Plus 16+ recipe templates in library/recipes/ for common sources (Hacker News, CoinGecko, PokeAPI, Open-Meteo, REST Countries, Nominatim, npm registry, PyPI, exchange rates, public holidays, Reddit, Spotify, Slack, …).

Output targets

--targets go,mcp,skill,openclaw controls what gets emitted next to the Go module:

  • go + mcp — Go binary + stdio MCP server (default)
  • skillskills/<slug>/SKILL.md (Claude Code skill format)
  • openclawopenclaw/<slug>/skill.{json,md} (agent-framework-neutral schema)

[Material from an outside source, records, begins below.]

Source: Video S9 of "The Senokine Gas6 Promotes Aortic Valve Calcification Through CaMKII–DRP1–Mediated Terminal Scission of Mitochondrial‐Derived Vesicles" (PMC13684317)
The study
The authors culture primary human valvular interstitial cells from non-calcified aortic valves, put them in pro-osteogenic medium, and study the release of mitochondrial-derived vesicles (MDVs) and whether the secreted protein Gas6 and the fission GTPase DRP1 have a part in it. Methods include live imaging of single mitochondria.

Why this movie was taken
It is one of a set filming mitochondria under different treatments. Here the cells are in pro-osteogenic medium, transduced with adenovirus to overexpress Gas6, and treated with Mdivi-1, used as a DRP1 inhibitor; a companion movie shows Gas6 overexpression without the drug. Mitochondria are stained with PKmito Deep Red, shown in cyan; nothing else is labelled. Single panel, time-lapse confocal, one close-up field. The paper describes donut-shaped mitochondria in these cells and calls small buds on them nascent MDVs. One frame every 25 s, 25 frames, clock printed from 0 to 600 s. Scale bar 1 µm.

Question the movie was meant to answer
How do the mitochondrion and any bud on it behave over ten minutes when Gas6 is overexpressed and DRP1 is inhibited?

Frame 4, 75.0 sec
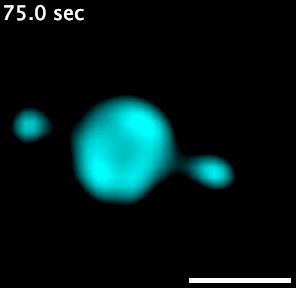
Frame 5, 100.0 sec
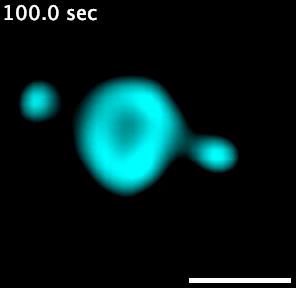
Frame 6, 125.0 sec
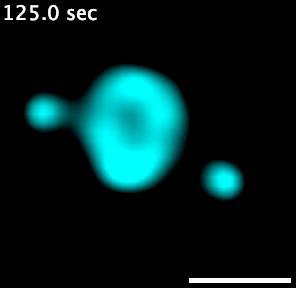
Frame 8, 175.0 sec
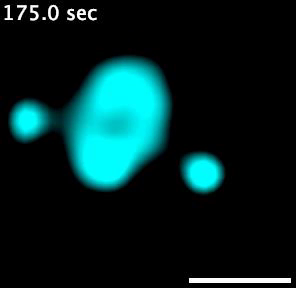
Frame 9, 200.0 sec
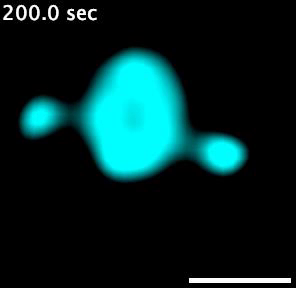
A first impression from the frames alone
The second body's link breaks to a dark gap and returns several times while both ends stay intact. The frames show visible links at 75-100, 200-275, 325 and 450 s (very faint at 475 s). Dark gaps, up to about 0.5 µm wide, separate them at 125-175, 300 and 350-425 s. The body neither merges for good nor leaves until 500 s. Distance alone does not set visibility, since the narrow gap at 175 s is dark. Established: PKmito reports inner membrane, inner-compartment constriction in other cells can precede outer-membrane division, and DRP1 acts on the outer membrane. Inference: a dark gap may be a stretch where inner membrane has divided or withdrawn inside a continuous, unstained outer-membrane sleeve or nanotunnel, and refilling would restore the bridge. Without final outer-membrane scission, such a body would look released while still tethered. True release with re-fusion remains possible. The reading matters because a dark gap in an inner-membrane dye would then be a poor measure of MDV release.

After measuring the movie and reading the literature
A mitochondrial bud that detaches and reattaches
In one movie, a small stained body beside a ring-shaped mitochondrion lost and regained its visible link several times in ten minutes, showing the link only when the two were close, and one dye cannot tell whether it was released, re-fused or stayed tethered.

The tests that would settle mechanism (an outer-membrane label, matrix exchange, second-scale sampling, unclipped z-stacks) are not in the material, and Figure 5I could not be opened. What follows concerns one body on one donut.

The movie was taken to show that buds stay tethered when DRP1 is inhibited. The left bud mostly does. The body on the other flank behaves as the first reader described: over 19 frames its link is visible in 9 and dark in 10, returning four times (75, 200, 325, 450 s) across gaps up to 0.46 um. The left bud also goes dark once, at 75-100 s.

The reader's central argument does not hold for this link. All 9 linked frames have the body centre within 0.40 um of the donut edge and all 10 dark frames have it at 0.48 um or more; the supposed exception at 175 s fits. The rule is not general: the left bud is dark at 0.45 um twice yet faintly linked in 8 frames at 0.43-0.50 um. Rigid overlap of blurred edges is too weak to make the 7 unmerged bridges, so extra stained material usually lies between them.

What happens in the dark is open. Background is clipped to zero and only one inner-membrane dye is present. I lean to a separate body repeatedly contacting or briefly fusing (about 40%): motion uncorrelated with the donut (-0.05, against 0.53 for the left bud), rounded ends, and a shifting link angle. Against this, it stays close for 450 s (20 of 20,000 free walks do) and link brightness falls smoothly with distance, as a stretching neck would. A stained neck below the display floor (about 30%) and the reader's unstained outer-membrane sleeve (about 20%) survive.

Single gap-and-return events occur in 2 of 3 comparable movies: siGas6 at 400 s and the control shown as release, separate at 75-100 s and attached at 125 s (identity inferred). The third gives only a weak hint, and none cycles repeatedly. So a single gap-and-return is not confined to Mdivi-1; repeated cycling was seen only here.

The paper reports tethering, and counts vesicles 'observed to separate ... in consecutive time-lapse frames' with no stated reattachment rule. Read literally, this body could be counted as released up to three times; how the authors scored it is unknown. Nearest known work is rapid paired fission and fusion (PMC3359327), with reversible DRP1-independent inner constriction (PMC5472732). This is a new instance of a known kind, useful as a caution about scoring release from one dye.

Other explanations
1) Continuous stained neck, stretched or out of focus, below the clipped floor (about 30%). For: link brightness falls smoothly with distance on both flanks (rho -0.91, -0.88); the left bud stays faintly linked in 8 frames at 0.43-0.50 um; clipped background; no raw z-stack for S9. Against: gaps to 0.46 um with rounded ends and shifting link angle. In S7 the siCtrl gap at 75-100 s is open in the 3-D surface (threshold unknown, a different cell).
2) First reader's dye-free outer-membrane sleeve (about 20%). For: confinement; reversible inner-compartment constriction, raised by Drp1 suppression, is published (PMC5472732), as are matrix-free outer-membrane tubules (PMC10998583); the left bud's non-exclusive distances leave some room for it. Against: for the right body the distance argument fails; no outer-membrane signal was imaged. Not testable here.
3) Different bodies taken for one, or overlap in projection (about 10%). Against: similar size, the 250-275 s merges, the blur test. For: 25 s gaps, lower-edge spots.
Bleaching or repeated frames do not explain it.

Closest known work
Nearest: PMC3359327 (opened): fission then fusion, and the reverse, within 15-60 s in HeLa and MEF mitochondria, fission-then-fusion being most frequent in HeLa. Same: reversible separation. Differs: whole networks, no donuts, MDVs or inhibitor. Left as new: one body cycling 3-4 times beside a donut under Gas6 overexpression and Mdivi-1, and its bearing on counting MDV release. PMC13684317 (source, opened): same movie; tethering reported, break-and-return not found. PMC5472732 (opened): repetitive, reversible inner-compartment constriction with little outer-membrane change, increased by DN-Drp1 and Drp1 knockdown, present in Drp1-knockout MEFs; along elongated mitochondria, not wide gaps to a mobile bud. PMC10998583 (opened): tubules that disconnect or retract, some matrix-free; no repeated gap-and-return in passages read. PMC6620241 (abstract only): Mdivi-1 may not inhibit fission and can inhibit complex I.

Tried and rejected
Rejected: rigid blur overlap as the whole cause; distance-independent visibility for the right body; uniqueness to the second body or to Mdivi-1; bleaching or repeated frames. Failed or not relied on: first S6 bud finder missed most frames, replaced; donut-to-left-bud separation 95 px linked vs 85 px dark (p=0.0003) and weak opposition of left and right links (rho -0.46, p=0.048), both open to bias from the bridge in the donut mask; S7 could not test the S6 gap at 400 s because it reaches about 250 s in the frames viewed. Not possible: outer-membrane, matrix-exchange, fast-interval and DRP1-knockdown tests; Fig 5I.

Architecture diff vs other open-source factories

Compared to site2cli (PyPI) and printingpress.dev (~82 CLIs, npm), Gutenberg uniquely ships:

  • Verification proofs gate (no Grade A without proofs/verification.json)
  • gutenberg try <url> autopilot
  • Aggregator-as-recipe (declarative)
  • Snapshot/replay deterministic mode (built into every generated tool)
  • Shared AES-GCM token vault
  • lockfile + diff + upgrade + watch
  • cross-tool compare
  • LLM-provider-agnostic extract (Anthropic / OpenAI / Ollama) + cache TTL
  • HAR → OpenAPI with response schema inference and auth scheme sniffer
  • Built-in JSONPath --select and --stream for SSE/NDJSON

What we don't have yet: their catalog scale (82 vs 21) and packaged npm distribution. The catalog grows with recipes and gutenberg publish --all --fix-assets.

Run tests

node --test tests/*.test.js

Local-network-dependent tests skip cleanly in sandboxes that deny 127.0.0.1 listeners. Browser tests remain opt-in (GUTENBERG_BROWSER_TESTS=1 to exercise live Playwright).

Environment variables

Var What
ANTHROPIC_API_KEY Use Anthropic for extract / run
OPENAI_API_KEY Use OpenAI for extract / run
OLLAMA_HOST (default http://localhost:11434) + GUTENBERG_LLM_PROVIDER=ollama Use local or remote Ollama for extract
BROWSERBASE_API_KEY + BROWSERBASE_PROJECT_ID Required for record --backend browserbase
GUTENBERG_VAULT_KEY (32-byte hex) Encrypt the shared OAuth vault with AES-GCM
GUTENBERG_TELEMETRY=1 + GUTENBERG_TELEMETRY_FILE Opt-in local JSONL log of operation calls (never sent anywhere)
<TOOL_ENV>_SNAPSHOT_MODE=record|replay + <TOOL_ENV>_SNAPSHOT_DIR Deterministic HTTP record/replay per tool
<TOOL_ENV>_AUTO_REFRESH=0 Disable automatic OAuth refresh in a generated tool

License

MIT.

Status

v0.1.0 — public. Honest about its boundaries:

  • ✅ Verified end-to-end on GitHub, Stripe, Sentry, ESPN, Wikipedia IT, TVMaze and the public-API starter catalog
  • ✅ 21 catalog entries shipped, 16+ recipe templates
  • ❌ Cannot bypass Cloudflare Turnstile / strong anti-bot. Use record --backend browserbase or an official partner API for that class of site.